После нашего позорного бегства из душевой, соседки просто начали издеваться над нами. Подловят иной раз кого-нибудь из нас в коридоре, одна спереди, другая сзади, и начинают сходиться, расставив руки. Глаза чёрные горят, рты приоткрыты, сквозь крупные зубы слышится то ли смех, то ли рычание. Рванёшься вперёд или назад - обязательно схватят и облапают вдвоём, сладострасно приговаривая: 'Иф, иф, иф :' Тьфу, ты!
Мы - штангист, мастер спорта - я, и акробат-перворазрядник Толик, чувствовали себя несчастными девственниками, попавшими в какое-нибудь африканское племя. Бить по морде? Неудобно как-то, да и явно проигрышно. Жаловаться Немцову - засмеют на всю жизнь. Оставалось запираться и не попадаться, что мы пока и делали.

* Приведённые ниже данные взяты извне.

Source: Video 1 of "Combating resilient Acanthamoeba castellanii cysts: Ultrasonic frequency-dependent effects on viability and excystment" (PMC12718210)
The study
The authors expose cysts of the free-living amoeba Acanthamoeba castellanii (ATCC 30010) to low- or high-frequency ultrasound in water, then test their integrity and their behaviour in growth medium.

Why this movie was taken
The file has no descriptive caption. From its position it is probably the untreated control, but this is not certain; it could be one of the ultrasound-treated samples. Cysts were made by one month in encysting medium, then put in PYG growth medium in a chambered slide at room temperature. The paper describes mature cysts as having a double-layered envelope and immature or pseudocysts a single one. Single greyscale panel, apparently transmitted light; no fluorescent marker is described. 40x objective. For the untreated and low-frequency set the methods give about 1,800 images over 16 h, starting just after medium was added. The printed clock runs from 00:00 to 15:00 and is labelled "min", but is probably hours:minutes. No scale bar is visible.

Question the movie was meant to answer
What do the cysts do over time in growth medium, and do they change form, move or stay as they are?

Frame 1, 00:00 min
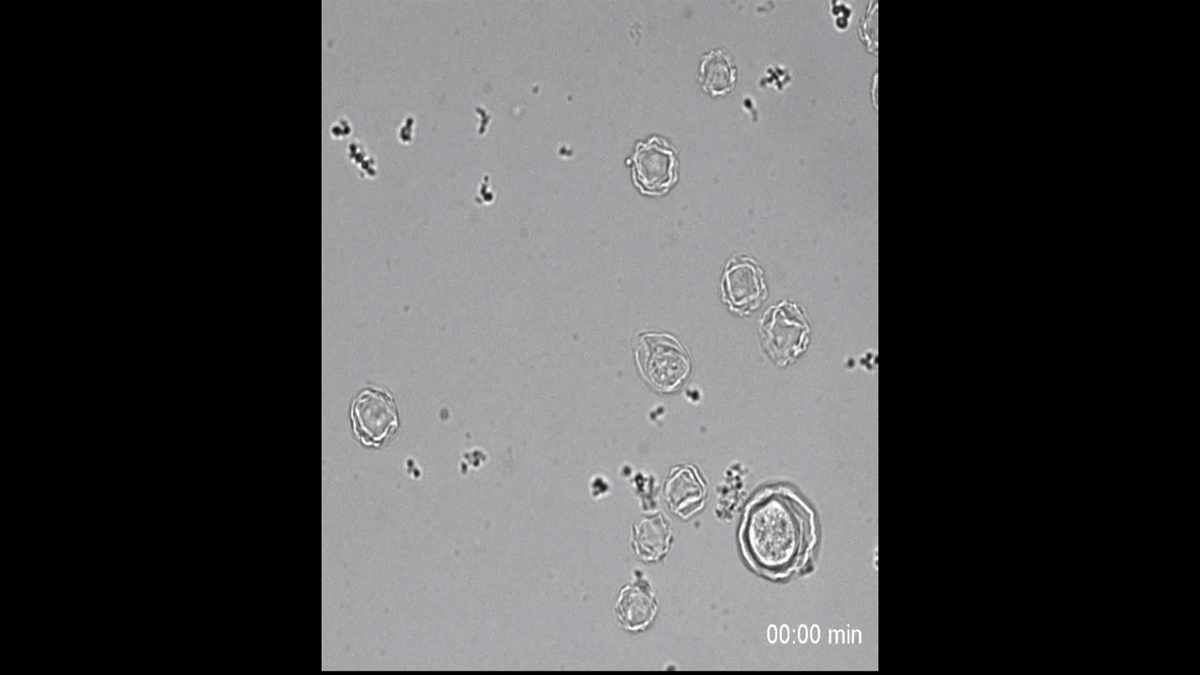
Each Acanthamoeba cyst is a dormant amoeba sealed inside its own wall. Other work describes a wrinkled, protein-rich ectocyst and a polygonal, cellulose-containing endocyst, which meet at ostioles plugged by opercula. Within this wall the cell has lost water, lowered its metabolism and stored reserves. When food returns, a viable cyst normally rehydrates, resumes contractile vacuole activity, begins to move inside the wall, and leaves through an ostiole as a crawling trophozoite, abandoning the empty shell. PYG medium supplies that nutrient cue here, so the movie tests which cysts can still answer it.

At the start every cell is encysted, and no trophozoite with pseudopodia is visible. Most cysts show the mature double envelope, a crumpled outer layer around an angular inner one, but their contents are pale and nearly featureless, so some may be dead or already empty; one frame cannot settle this. The much larger cyst holds a dense, granular, refractile cell body drawn back from its wall, the clearest sign of retained cytoplasm, and is probably the best candidate to excyst. Another, smoother-walled cyst holds a rounded, granule-bearing body toward one end, perhaps an immature cyst or a cell shrunken within its wall. The dark clusters between cysts are unidentified, possibly debris.

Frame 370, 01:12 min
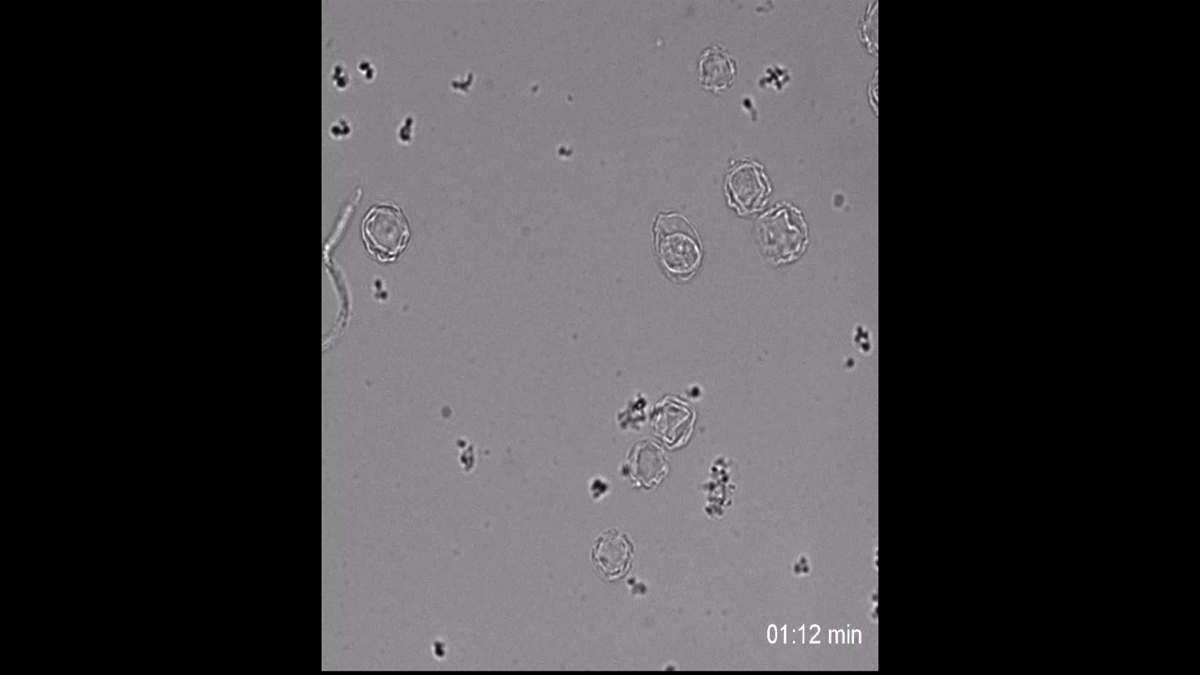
No cyst excysts during this interval: each one still in view keeps its wall, and no trophozoite emerges. If the clock reads hours:minutes, this fits other work in which excystment typically takes many hours to days. Early rehydration or metabolic reactivation could be under way without being visible here.

The movement is passive. Cysts shift and turn as intact bodies, mostly in the first 24 units of the clock's last two digits, then largely stay put, probably as they settle onto the glass. The large granular cyst leaves the field with its cell body still withdrawn inside its wall, so its fate, and that of another double-walled cyst that drifts out, is unknown.

The smoother-walled cyst now shows its granular body more clearly confined to one end, with a gap at the other. Turning or refocusing could explain this as well as retraction. The long filament carried past is unidentified, perhaps a fibre; its drifting gives no sign of amoeboid crawling.

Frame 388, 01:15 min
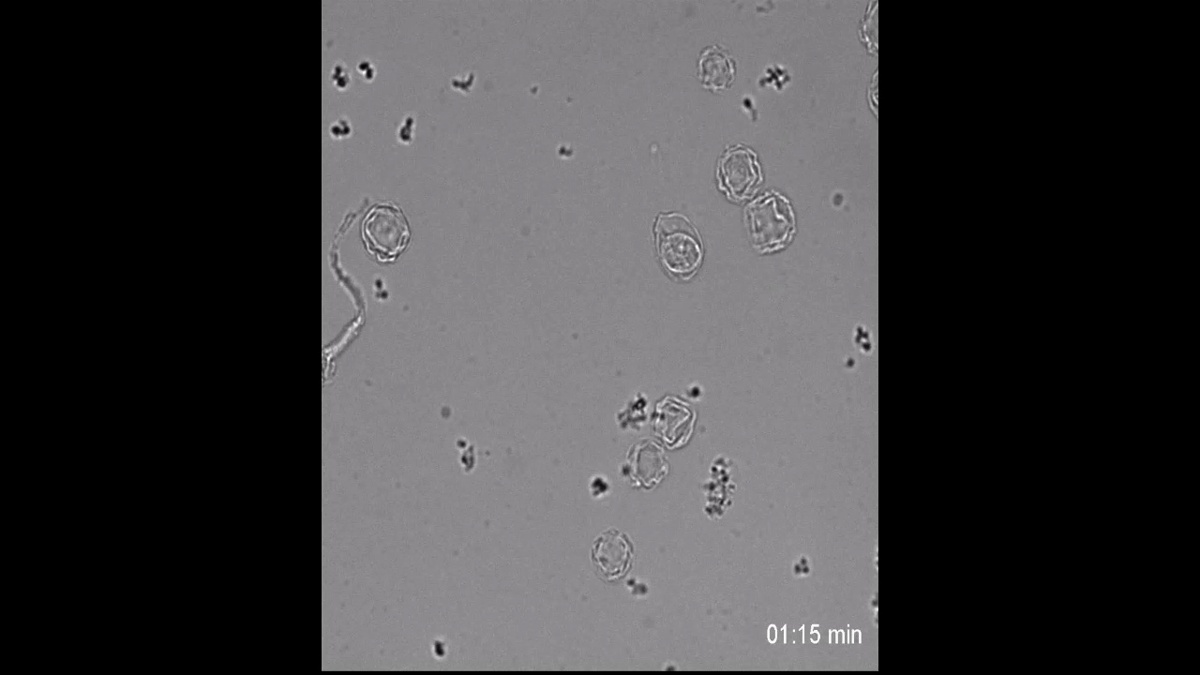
The cysts remain dormant in form. Every wall stays closed, no trophozoite emerges, and the granular body in the smoother-walled cyst keeps its position and outline. If the clock reads hours:minutes, only about three minutes have passed, so this says little about viability. The unchanged body and gap suggest that its end-on confinement is a stable arrangement rather than a passing contraction, though this does not show whether the cell is alive.

Two touching double-walled cysts shift a short way together, then stop, while neighbouring cysts hold their places. Each keeps its wall outline and inner folds, and neither extends a pseudopod, so they were probably nudged by fluid while loosely attached to the glass. Their continued contact hints that their outer walls stick together, but simple crowding could look the same.

The filament slides further into view and bends, showing alternating broad and narrow stretches like a twisted ribbon, which favours a drifting fibre over an amoeba.

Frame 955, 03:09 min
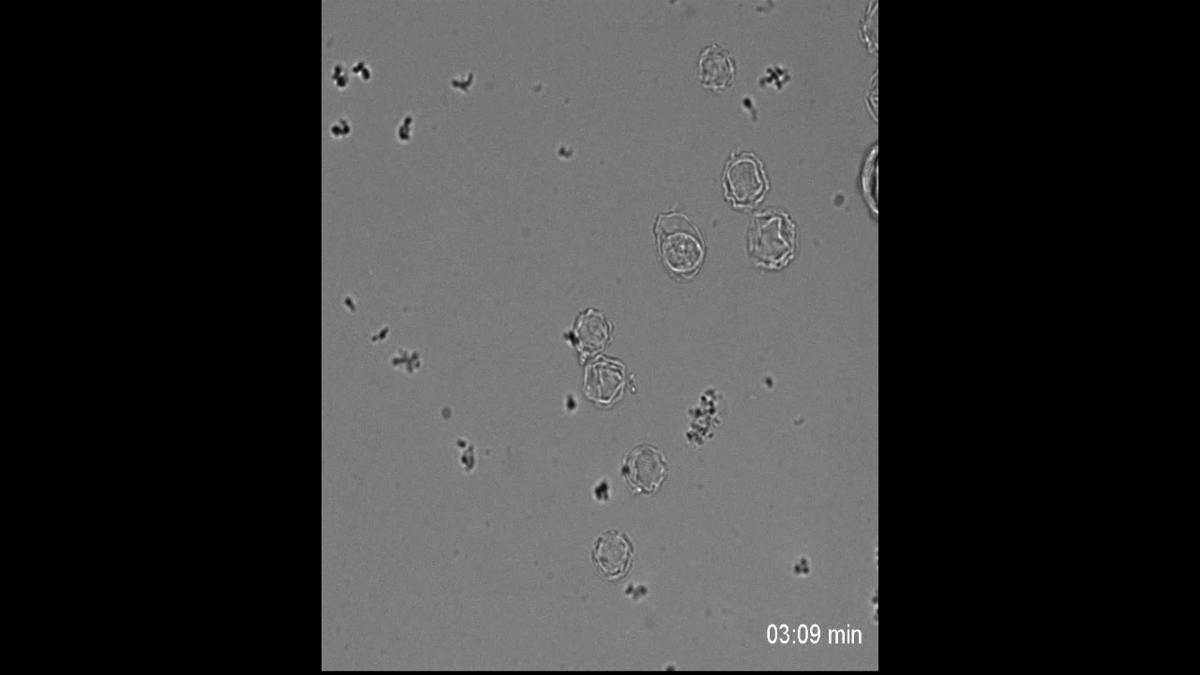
An active trophozoite crosses the whole field, towing cysts and collecting a new one; no cyst in view is seen to open. The granular, ragged-edged cell enters on the large cyst's side at 02:00, brings a double-walled cyst and dark particles with it, and leaves at the opposite side by 02:21. From 02:03 to 02:18 it covers about two cyst widths every three clock units, roughly 10 µm per minute if a cyst is 15 µm and the clock reads hours:minutes. It changes shape throughout, stretching a long arm by 02:06 and splitting into broad lobes by 02:12, with pale and dark inclusions inside. Settled debris away from its path holds still, so it crawls rather than drifts.

Its path explains the rearranged cysts. It touches the folded cyst and its neighbour at 02:06 to 02:09, drags both, and leaves the folded one, briefly lifted out of focus at 02:12, beside the cyst it had brought. At 02:15 it reaches the cyst nearest the filament's track and by 02:18 is carrying it away with the wall intact, probably stuck to its surface. Dark particles are taken up and dropped along the way.

If the clock is in hours, about two hours in medium is early for excystment: in other work, A. castellanii cysts in PYG showed minimal excystation even on day 2 (PMC12502773). This amoeba may therefore have come with the sample unencysted, or left an early-opening cyst out of view.

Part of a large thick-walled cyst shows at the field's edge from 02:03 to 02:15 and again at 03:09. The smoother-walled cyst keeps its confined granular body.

Вечерами, перед встречей с нашими девушками, мы с Толей обычно принимали стимулирующий массаж в стиральных машинах. Поясняю. В подвале общежития была студенческая прачечная с огромными стиральными машинами активаторного типа. Это были баки из нержавейки с большую бочку величиной, в боках которых вращался активатор - небольшой диск с гладкими выступами. Вечером, когда прачечная почти всегда была свободна, мы запирали дверь на щеколду, набирали в стиральные машины тёплой воды, садились в них и включали активатор. Вода приятно массировала кожу, разминая мышцы - лучше любой джакузи!
Если сесть к активатору лицом, а правильнее - передом, то потоки воды начинали активировать нам известно что, а там уже и до оргазма было недалеко. Но последний нам не был нужен, даже вреден - можно было опозориться ночью.
И ещё один нюанс надо пояснить для полноты тех драматических событий, которые уже нависали над нами. У меня в тумбочке была початая бутылочка с зелёным ликёром 'Бенедиктин'. Но бутылочка была с секретом - помните 'тинктуру кантаридис' из шпанских мушек, которая чуть ни стоила мне жизни? Так вот, я добавил чуть-чуть этой настойки в ликёр, и когда мы с Настей, уже потушив свет, быстро выпивали по маленькой рюмочке 'любовного напитка', ночь наша после этого была активной, почти до членовредительства. Толя знал, что в тумбочке у меня ликёр, но не знал его секрета.
И вот однажды вечером (думаю, что это была пятница тринадцатое число!), я налегке пошёл в прачечную подготовить машину - вымыть её, залить воду и т.д. Толя должен был спуститься следом за мной. Я уже набрал воды, но Толи всё нет. Минут через десять вбегает Толя с полотенцами и рассказывает:
– Только я вышел из комнаты, наши тётки, уже поддатые, обступили меня и затолкали обратно в комнату. 'Где твой друг?' - говорят, 'хатым с вамы выпыт!' Я и объяснил, что мы должны бельё постирать в прачечной, и что ты уже ждёшь меня там. 'Тогда давай водка!' -потребовали они. Я им и отдал твою бутылочку ликёра : Толя замер, разглядев выражение моего лица.